Affiliation:
1. City University, Peshawar, Pakistan
Abstract
The overlapping imaging characteristics of COVID-19 viral pneumonia and non-COVID-19 viral pneumonia chest X-rays (CXRs) make differentiation difficult for radiologists. Machine learning (ML) has demonstrated promising outcomes in a range of medical sectors, enhancing diagnostic accuracy through its interaction with radiological tests. The potential contribution of ML models in assisting radiologists in discriminating COVID-19 from non-COVID-19 viral pneumonia from CXRs, on the other hand, deserves further examination and exploration.
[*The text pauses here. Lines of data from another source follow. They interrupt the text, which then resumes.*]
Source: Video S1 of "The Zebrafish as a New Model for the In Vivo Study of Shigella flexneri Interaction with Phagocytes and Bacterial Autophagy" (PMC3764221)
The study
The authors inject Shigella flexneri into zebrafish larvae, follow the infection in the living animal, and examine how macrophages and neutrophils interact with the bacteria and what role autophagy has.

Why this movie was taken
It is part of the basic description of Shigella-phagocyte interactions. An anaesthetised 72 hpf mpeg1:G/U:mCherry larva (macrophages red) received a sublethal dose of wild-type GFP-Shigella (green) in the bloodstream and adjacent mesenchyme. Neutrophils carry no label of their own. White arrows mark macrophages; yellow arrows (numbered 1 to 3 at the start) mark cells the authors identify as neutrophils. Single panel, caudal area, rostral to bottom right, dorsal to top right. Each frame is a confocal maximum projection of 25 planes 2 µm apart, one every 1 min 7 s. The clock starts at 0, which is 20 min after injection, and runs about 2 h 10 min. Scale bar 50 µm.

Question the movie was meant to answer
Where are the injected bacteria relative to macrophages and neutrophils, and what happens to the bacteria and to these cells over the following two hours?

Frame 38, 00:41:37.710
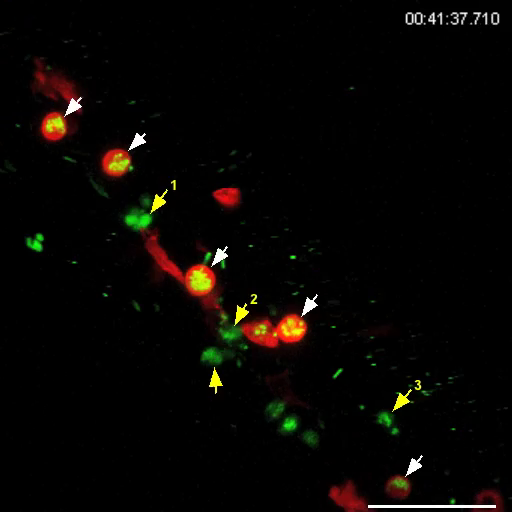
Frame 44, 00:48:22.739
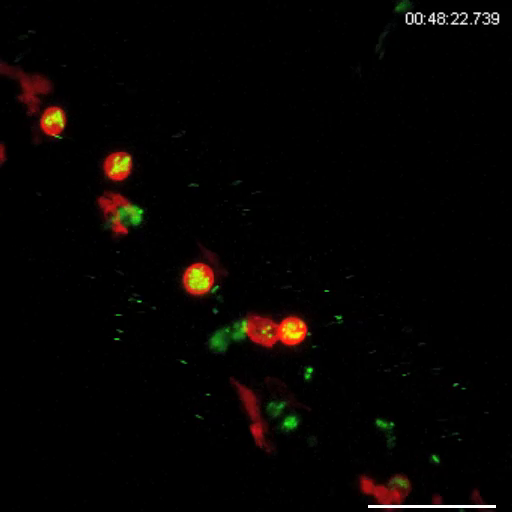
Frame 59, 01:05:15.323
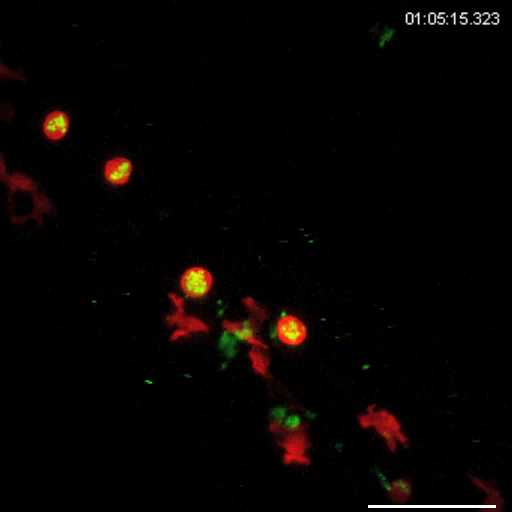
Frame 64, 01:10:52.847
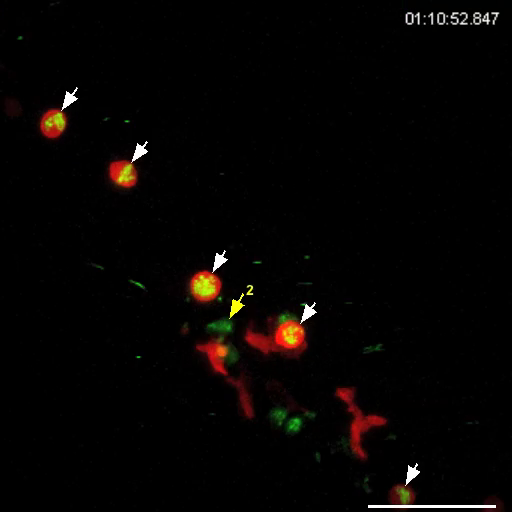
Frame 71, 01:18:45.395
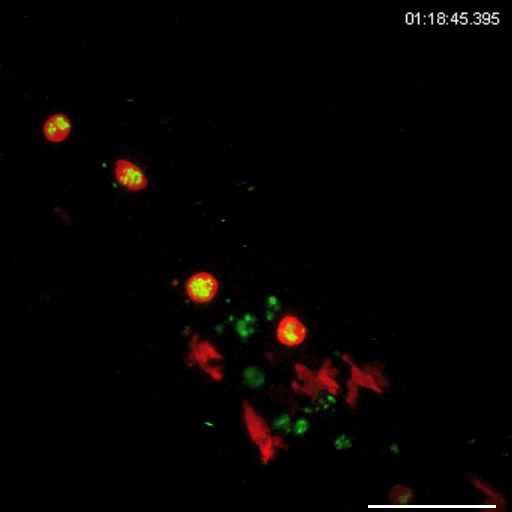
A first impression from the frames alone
A loaded macrophage may empty its bacteria and return to the branched, motile state. Seen: this macrophage is rounded and full of GFP compartments until about 30 min. By frame 47 it keeps strong mCherry but holds only a faint GFP punctum. By frames 50-54 an irregular, spreading mCherry body occupies its place between neutrophil clusters, and from frame 57 branched, GFP-poor macrophages lie there. The round partner keeps both its load and its shape. Known: macrophages can degrade bacteria, and zebrafish macrophages switch between rounded and branched forms. Inference: the disappearance may be recovery rather than loss, with loaded/anchored and empty/motile as two reversible states of one cell. The identity of the branched cell is not proven because tracks merge with arriving macrophages.

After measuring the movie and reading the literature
One macrophage loses its Shigella glow, then spreads
In an infected zebrafish larva, one of seven Shigella-loaded macrophages lost about three quarters of its bacterial glow in half an hour and then changed from a compact to an irregular shape without the burst seen in dying cells, but it was lost from view minutes later, so recovery is not proven.

Two tests that the recovery claim needs could not be met: the cell is lost after frame 56, so resumed motility is not shown, and with GFP alone, killing cannot be separated from acid quenching. The count also speaks against generality: 1 of 7 loaded macrophages here, and 0 of 6 followed with wild-type Shigella in Videos S3 and S5.

What is seen is still specific. The left member of a touching pair falls from 92k to 20k GFP over frames 20-47 while its mCherry stays strong. A second method with local background gives 62 to 14 by frame 45. Four other loaded cells, one of them touching it, keep 75-88% over the same frames, and a fifth is flat until it leaves at 29. Bleaching or focus cannot give that contrast. The first drop precedes neutrophil contact; the later one overlaps it.

The shape change is real but starts from less than a sphere: the cell had processes at 20-30 and a tapered end at 30-36. It is compact at 47, sprouts at 48 and is angular at 49-50. No bright macrophage is seen entering, though projection at 1.1 min cannot exclude overlap. Projected red falls about 40% at this step, then holds to 55; at 56 the body stretches downward and at 57 its place is empty. Branched cells nearby are at least partly newcomers.

Bursting looks different. In S3 cell 4, red vanishes and green remains; cells 1, 2, 3 and 5 and the S5 cell also end as green remains. Here green goes first. But cell 4 lost GFP before it burst, so dimming does not predict survival, and death with neutrophil uptake remains about 20% likely.

With non-virulent bacteria in S2, the one cell measured becomes irregular as its bacterial signal falls, over hours. The source figure arrows our cell as infected at 00:41 and not at 01:11, without comment, and the caption calls bacteria in macrophages seemingly intact. Fig. S2 cannot resolve single cells.

The general idea is known: zebrafish macrophages become vacuolated, slow, revert within 4 h and move again (PMC4819607). What is left is one possible instance with virulent Shigella. Cause and any link between emptying and spreading are untested.

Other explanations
1) Death, fragmentation or neutrophil uptake at 48-57 after partial dimming: about 20%. For: neutrophil contact at 34-36, 43-44, 48-54; red drop at 47-50; all 5 tracked S3 cells and the S5 cell die, and S3 cell 4 dimmed first. Against: a coherent red body persists to 55-56; green maximum in the last body is 37; the overlapping neutrophil is plain green by 55.
2) Substitution by an overlying macrophage at 47-50: about 12%. For: projection, 1.1 min sampling, dim red processes around the pair. Against: the loaded cell would have to vanish in the same minute; no bright entrant seen. Does not affect the GFP loss.
3) Transfer of bacteria to a neutrophil: about 6%. For: the later drop (frames 36-43) overlaps contact. Against: the first drop precedes it.
4) Bleaching, focus or display: under 2%.
5) Second-hand cargo (compatible with the main account): S3 frames 88-116 show a macrophage wrapping the remains of cell 4 and dimming from 77k-86k to about 25k. The focal cell's cargo source is unknown, since the pair is already merged at frame 1.

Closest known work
Nearest: PMC4819607 (opened, passages): wild-type zebrafish brain macrophages become vacuolated after phagocytosis, slow down, revert within 4 h and move again. Same: reversible loaded/slow and empty/motile states. Differs: uninfected, cell debris. What is left as new: only a possible single instance with wild-type Shigella.
PMC3764221 (source, opened): T3SS- bacteria degraded without death; wild-type persist or burst the cell. Differs: focal cell loses wild-type signal.
PMC11524473 (opened, passages): most developmental microglia become irreversibly phagocytic; a contrary case.
PMC9674339 (opened, passages): engulfment rate depends on cargo digestion; no infection.
PMC5196024 (opened, passages): Shigella with predatory bacteria; no single-macrophage recovery in passages read.
Abstract only: PMC5507465, PMC10846535, PMC10830131.

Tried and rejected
Tracking past frame 56: segmentation jumps to other cells and red windows mix in arrivals, so no before/after speed. A and B tracks in a check were badly seeded; a check replaces them. Frame 47 in a check not used (background ring). My earlier remark that initial saturation makes the loss an underestimate is dropped: only 3% of pixels are saturated. Lower cell as a second case: GFP flat, leaves in one frame, fate unknown. Sixth cell as a second case: stays round. S3 cells 1 and 2 as second cases: irregular for a long time but end as green remains. S2 areas at first and last frames of a check include merged or lost cells and are not used; S2 cells 1-5 not measured.

The goal of this study is to empirically assess ML models' capacity to classify X-ray images into COVID-19, pneumonia, and normal cases. The study evaluates the efficacy of K-nearest Neighbor (KNN), random forest (RF), AdaBoost (AB), and neural networks (NN) with various hidden neuron configurations using a wide range of performance measures. These metrics evaluate the area under the curve (AUC), classification accuracy (CA), F1 score (F1), precision, and recall, resulting in a comprehensive evaluation technique. ROC analysis is used to gain a thorough knowledge of the models' discriminating skills. The results show that NN models, particularly those with 100 and 150 hidden neurons, outperform in all criteria, proving their ability to reliably categorize medical disorders. Notably, the study emphasizes the difficulties in separating COVID-19 from pneumonia, emphasizing the importance of strong classification methods. While the study provides useful insights, its drawbacks include the use of a single dataset, the absence of more sophisticated deep learning architectures, and a lack of interpretability analyses. Nonetheless, the study adds to the developing area of medical picture categorization, directing future attempts to improve diagnosis accuracy and widen the use of machine learning in healthcare. The findings highlight the utility of NN models in medical diagnostics and pave the way for future study in this vital area of technology and healthcare.